Entries taken from a collection
'''

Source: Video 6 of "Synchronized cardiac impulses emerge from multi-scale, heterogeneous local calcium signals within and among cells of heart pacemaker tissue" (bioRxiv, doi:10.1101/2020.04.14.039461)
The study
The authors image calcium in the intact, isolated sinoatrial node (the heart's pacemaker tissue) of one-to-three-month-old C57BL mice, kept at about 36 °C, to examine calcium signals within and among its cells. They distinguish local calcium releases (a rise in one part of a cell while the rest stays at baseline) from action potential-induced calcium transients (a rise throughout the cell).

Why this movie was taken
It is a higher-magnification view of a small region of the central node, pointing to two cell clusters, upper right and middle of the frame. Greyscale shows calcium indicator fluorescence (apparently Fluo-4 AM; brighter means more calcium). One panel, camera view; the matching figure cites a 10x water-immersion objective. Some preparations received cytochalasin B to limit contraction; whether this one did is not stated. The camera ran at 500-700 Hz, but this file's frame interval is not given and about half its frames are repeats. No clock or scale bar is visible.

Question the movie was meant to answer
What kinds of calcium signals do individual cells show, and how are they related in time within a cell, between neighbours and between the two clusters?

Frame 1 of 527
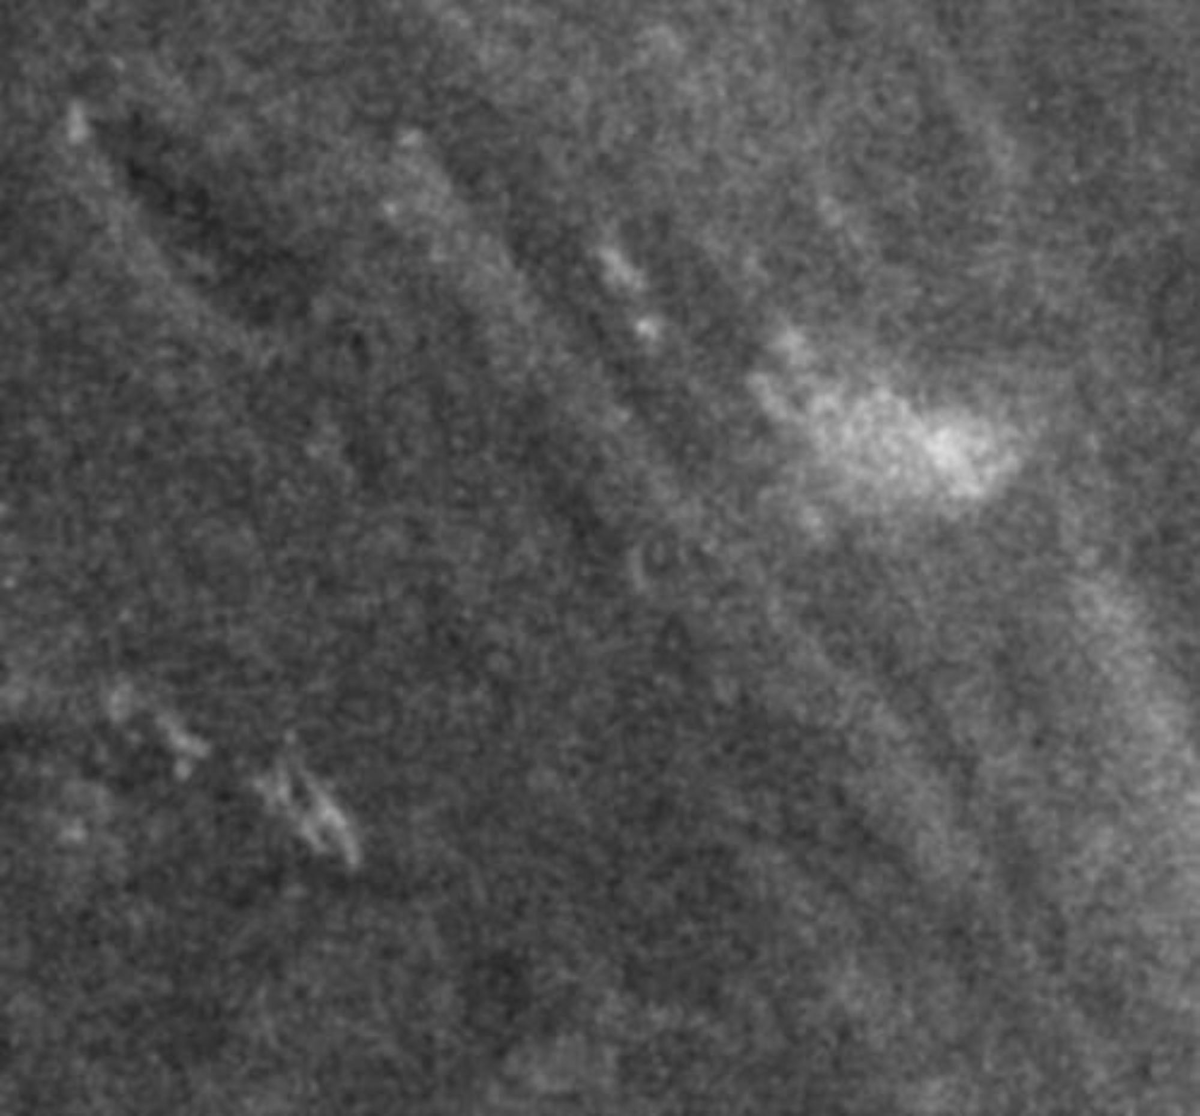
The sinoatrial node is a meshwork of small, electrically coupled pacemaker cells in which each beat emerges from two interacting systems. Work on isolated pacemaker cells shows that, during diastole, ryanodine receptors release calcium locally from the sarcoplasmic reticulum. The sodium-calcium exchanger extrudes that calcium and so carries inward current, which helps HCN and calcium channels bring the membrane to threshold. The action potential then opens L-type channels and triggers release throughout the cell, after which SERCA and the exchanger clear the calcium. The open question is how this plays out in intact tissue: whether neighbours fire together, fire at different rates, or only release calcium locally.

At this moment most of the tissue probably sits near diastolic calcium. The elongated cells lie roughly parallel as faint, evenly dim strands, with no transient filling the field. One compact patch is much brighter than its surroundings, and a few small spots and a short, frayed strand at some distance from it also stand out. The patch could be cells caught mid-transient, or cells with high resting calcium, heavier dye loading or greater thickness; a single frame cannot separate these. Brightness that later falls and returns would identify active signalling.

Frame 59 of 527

'''

Your assignment:
What do the lines above say from the line containing "Why this movie was taken" through the last line? Quote them exactly, both ends included, and leave out the pictures.

Task output:
Why this movie was taken
It is a higher-magnification view of a small region of the central node, pointing to two cell clusters, upper right and middle of the frame. Greyscale shows calcium indicator fluorescence (apparently Fluo-4 AM; brighter means more calcium). One panel, camera view; the matching figure cites a 10x water-immersion objective. Some preparations received cytochalasin B to limit contraction; whether this one did is not stated. The camera ran at 500-700 Hz, but this file's frame interval is not given and about half its frames are repeats. No clock or scale bar is visible.

Question the movie was meant to answer
What kinds of calcium signals do individual cells show, and how are they related in time within a cell, between neighbours and between the two clusters?

Frame 1 of 527
The sinoatrial node is a meshwork of small, electrically coupled pacemaker cells in which each beat emerges from two interacting systems. Work on isolated pacemaker cells shows that, during diastole, ryanodine receptors release calcium locally from the sarcoplasmic reticulum. The sodium-calcium exchanger extrudes that calcium and so carries inward current, which helps HCN and calcium channels bring the membrane to threshold. The action potential then opens L-type channels and triggers release throughout the cell, after which SERCA and the exchanger clear the calcium. The open question is how this plays out in intact tissue: whether neighbours fire together, fire at different rates, or only release calcium locally.

At this moment most of the tissue probably sits near diastolic calcium. The elongated cells lie roughly parallel as faint, evenly dim strands, with no transient filling the field. One compact patch is much brighter than its surroundings, and a few small spots and a short, frayed strand at some distance from it also stand out. The patch could be cells caught mid-transient, or cells with high resting calcium, heavier dye loading or greater thickness; a single frame cannot separate these. Brightness that later falls and returns would identify active signalling.

Frame 59 of 527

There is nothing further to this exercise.